Die Bank of Japan hat den Leitzins heute Morgen zum Abschluss ihrer Sitzung wie erwartet unverändert bei 0,25% belassen. Angesichts des ungewissen Ausgangs der Parlamentswahlen in Japan und der bevorstehenden US-Wahlen ist dies eine Art Anerkennung der aktuellen politischen Risiken, so Volkmar Baur, Devisenanalyst bei der Commerzbank.

JPY könnte wieder schwächer werden

„Auch die Bank of Japan hat ihre Konjunkturprognosen im Vergleich zu vor drei Monaten kaum verändert. Das Wachstum für das kommende Jahr wurde leicht nach oben revidiert, während die Inflationserwartungen für das kommende Jahr aufgrund niedrigerer Energiepreise leicht nach unten revidiert wurden.

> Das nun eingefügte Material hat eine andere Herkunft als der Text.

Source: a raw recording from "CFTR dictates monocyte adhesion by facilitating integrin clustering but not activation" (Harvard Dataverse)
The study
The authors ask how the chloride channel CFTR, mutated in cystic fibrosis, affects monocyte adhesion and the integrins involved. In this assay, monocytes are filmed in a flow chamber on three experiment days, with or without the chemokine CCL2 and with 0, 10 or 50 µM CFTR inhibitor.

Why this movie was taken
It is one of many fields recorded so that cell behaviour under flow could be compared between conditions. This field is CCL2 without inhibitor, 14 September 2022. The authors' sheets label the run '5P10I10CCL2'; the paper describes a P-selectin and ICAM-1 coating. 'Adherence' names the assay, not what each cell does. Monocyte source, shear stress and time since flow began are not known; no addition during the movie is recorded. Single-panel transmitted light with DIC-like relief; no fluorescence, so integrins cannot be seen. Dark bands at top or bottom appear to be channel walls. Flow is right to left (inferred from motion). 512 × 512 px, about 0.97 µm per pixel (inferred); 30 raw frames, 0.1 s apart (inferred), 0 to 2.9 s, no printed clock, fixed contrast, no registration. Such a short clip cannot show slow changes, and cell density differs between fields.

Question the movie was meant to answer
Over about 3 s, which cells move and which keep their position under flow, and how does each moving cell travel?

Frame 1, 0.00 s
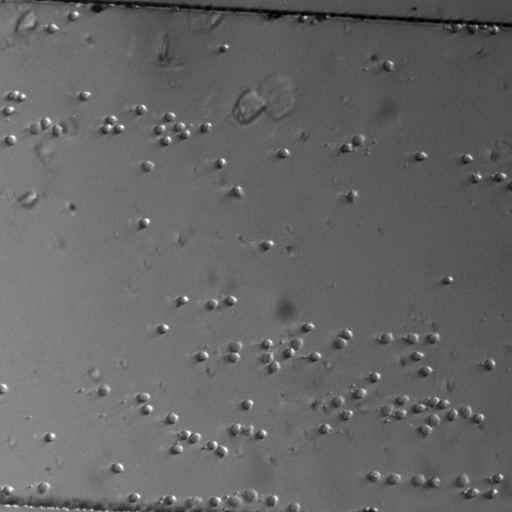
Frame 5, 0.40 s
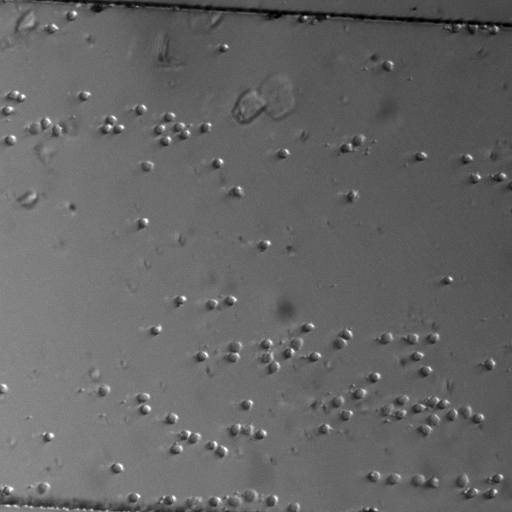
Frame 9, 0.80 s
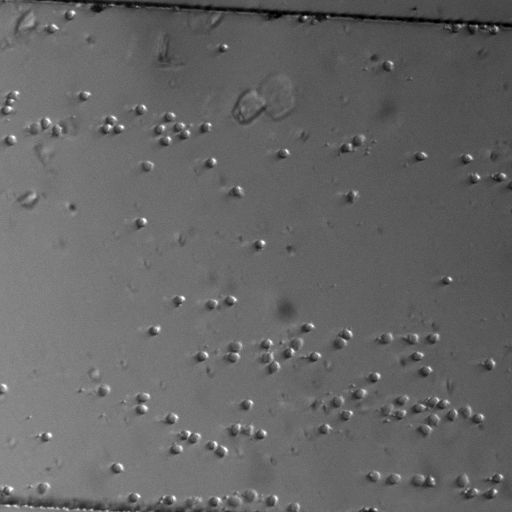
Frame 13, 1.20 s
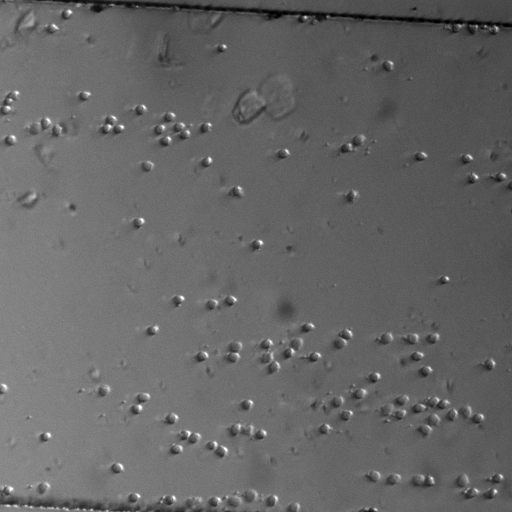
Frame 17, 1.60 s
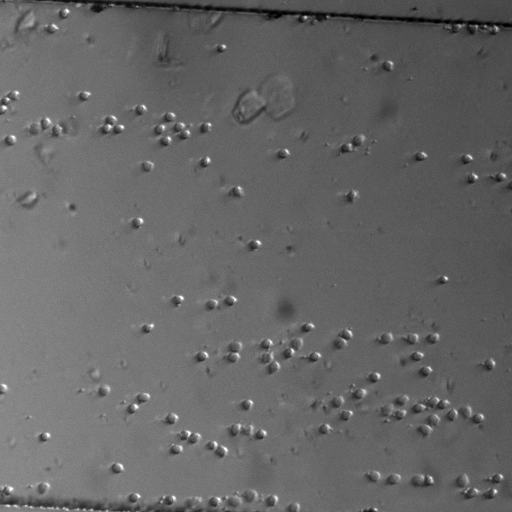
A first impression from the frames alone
Holding and slipping are almost all-or-none, with an empty gap in between. Seen: by the earlier tracking, about 90 cells stay within about 0.3 µm and 14 travel about 6 µm or more over 2.9 s, with almost nothing between, and no held cell visibly lets go. Known: selectin bonds are short-lived, so a purely selectin-held population should pause and slip along a continuum. Inference: held cells are probably in a separate state, such as integrin arrest, with little exchange between states over seconds. The sharpness of the gap says more than the fraction held.

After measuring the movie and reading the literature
With CCL2, most monocytes stop; some still roll
On a surface with the chemokine CCL2, most monocytes stayed fixed for 3 seconds of flow while a few rolled, and without CCL2 nearly all rolled; this is the expected chemokine-triggered stop, and the clean gap between stopped and rolling cells seen in this field is not clean in the two sister fields checked.

The tests that would settle the mechanism could not be run: no field lacks ICAM-1 or has integrins blocked, and 3 s cannot show slow exchange. What follows is what the pixels show.

In this CCL2 field 94 of 109 tracked cells do not move beyond tracking noise over 2.9 s, and 13 travel 5.5 to 22 µm downstream. The two tracks in between are a still cell whose tracker was pulled by a neighbour and a point on the channel wall. Imposed drifts were recovered down to 0.25 px, so creeping cells would have been detected. None of 91 held cells let go, which limits release to about 0.011 per second. The first reader's observation holds for this movie.

The gap does not generalise. Field 1 has two real cells inside it and five beyond; field 8 has 36 of 370 tracks inside, at least 15 of them stable to tracker settings, and one cell that held for about 2 s and then slid. Within this movie too it depends on time: 2 of 13 movers look still for some 0.3 s window, none for 1 s, because rolling proceeds by slow phases and jumps. Part of the gap's width comes from the few movers here being fast (median 11.8 µm, against 5.75 µm without CCL2), which field 8 does not repeat. So the first reader's view that the sharpness says more than the fraction held is not supported.

The fraction is the stronger evidence. With CCL2, 76 to 92% of tracked cells are held in three fields; without it, 1.5 to 3.4% in three fields of the same day, and the rest roll as one broad population. Held cells also show lower relief than movers in all three CCL2 fields, as flatter cells would, though apparent area separates them less well. A CCL2-dependent arrested state is the best explanation. That integrins hold the cells is inferred from the coating and established knowledge; they are not visible. Cells stuck before flow, or another difference between runs, remain possible with one day and unknown shear.

Neither averaging nor projection made the two groups, since raw consecutive frames were tracked; excerpting to 3 s does hide slow switching, and tracking omits freely flowing cells and a few rejected movers.

None of this is new biology. The nearest paper opened, from the same group, describes selectin rolling followed by chemokine-triggered β2-integrin adhesion of monocytes; CCL2 raising monocyte-line adhesion within 100 ms is also published. The source paper could not be opened. What is left is a per-cell measurement for these fields.

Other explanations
1. Cells stuck before flow or non-specifically (settled, damaged, clustered): about 10%. For: held cells are closer to neighbours in this field (16 vs 35 px) and look flatter. Against: only 1.5-3.4% are held in three no-CCL2 fields of the same day, all with more cells than this one; time since flow began is unknown.
2. One continuum of rolling speed with a small-sample gap: about 5% for the split, since 91 of 94 held tracks sit at the noise floor. It does explain part of the gap's width.
3. Selectin-only holding with long pauses: about 2%; the no-CCL2 fields roll.
4. A run difference other than CCL2 (shear, coating, time): about 5%; it cannot be excluded with one day.
5. Tracking or display artefact: below 1% for the split. It did create the two false gap tracks here and some in field 8.

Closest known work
Nearest opened: PMC13685610 (passages). Same group; monocytes roll on P- or E-selectin through PSGL-1 and after chemokine adhere firmly through β2 integrin and ICAM-1. Same: system and two-step idea. Differs: no displacement distribution in the passages read. Left as new: only the per-cell numbers for these fields, not a principle.
PMC9692129 (opened, passages): human neutrophils on P-selectin with ICAM-1 or GPIbα; tether lifetimes with two peaks (about 0.7 and 1 s); cites rolling-to-arrest within 30 s on P-selectin/ICAM-1/IL-8. Differs: single-tether events.
PMC3656870 (opened, passages): CCL2 (MCP-1) raises THP-1 adhesion to VCAM-1 within 100 ms. Differs: AFM, α4β1.
PMC9564206 (opened, passages): review; selectin rolling, slow rolling and chemokine-triggered β2 arrest as separate steps.
PMC3983478 (opened, passages): editorial on arrest chemokines.
PMC3392659 (opened; searched words found only in its reference list): review on chemokines, selectins and arrest.

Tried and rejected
Updating-template tracks of still cells gave a false spread up to about 0.7 µm; held cells were re-measured with a fixed template on three-frame averages. Main gap tracks rejected. Field 8 gap tracks re-tracked with four settings: 15 of 36 agree strictly; among the 21 that disagree, several are slow rollers seen by eye and others neighbour errors. The release at (168,466) in field 8 is visible in the kymograph.
Corrections to my first draft: all three no-CCL2 fields, not two, have more cells than this field; field 1's two gap cells are real, so the gap is empty in no sister field.
Selection: quality control rejected 3, 3, 21, 11, 17 and 10 cell-like detections (main, fields 1 and 8, then no-CCL2 field 8, no-CCL2 field 2 and inhibitor). Many look like movers, so held fractions are slightly high, too little to change the contrast. The search range of 4 px per frame misses freely flowing cells, so fractions refer to surface-held and slowly rolling cells only. Using only 30 frames hides slower switching.

Die Bank of Japan ist nach wie vor der Meinung, dass die Zinsen steigen sollten, wenn die Wirtschaft wie erwartet weiter wächst“.

„Wir warten immer noch auf eine Begründung. Sie erwarten ein Wachstum von etwa 1% und eine Inflation von 1,9%. Andere Zentralbanken wären wahrscheinlich zufrieden - Mission erfüllt - und würden einfach abwarten, wie sich die Wirtschaft entwickelt, um auf unvorhergesehene Ereignisse mit einer Straffung oder Lockerung zu reagieren. Es ist nicht klar, warum sie auf Zinserhöhungen drängen, wenn die Prognosen darauf hindeuten, dass Preisstabilität erreicht wird“.

„Ich kann mir vorstellen, dass dieser Wunsch nach einer weiteren Zinserhöhung zu einem weiteren Zinsschritt im Dezember führen wird. Das würde auch den Yen in der Zwischenzeit stärker machen. Ich glaube aber nicht, dass es im nächsten Jahr weitere Zinserhöhungen geben wird, was bedeuten sollte, dass der Yen wieder schwächer wird.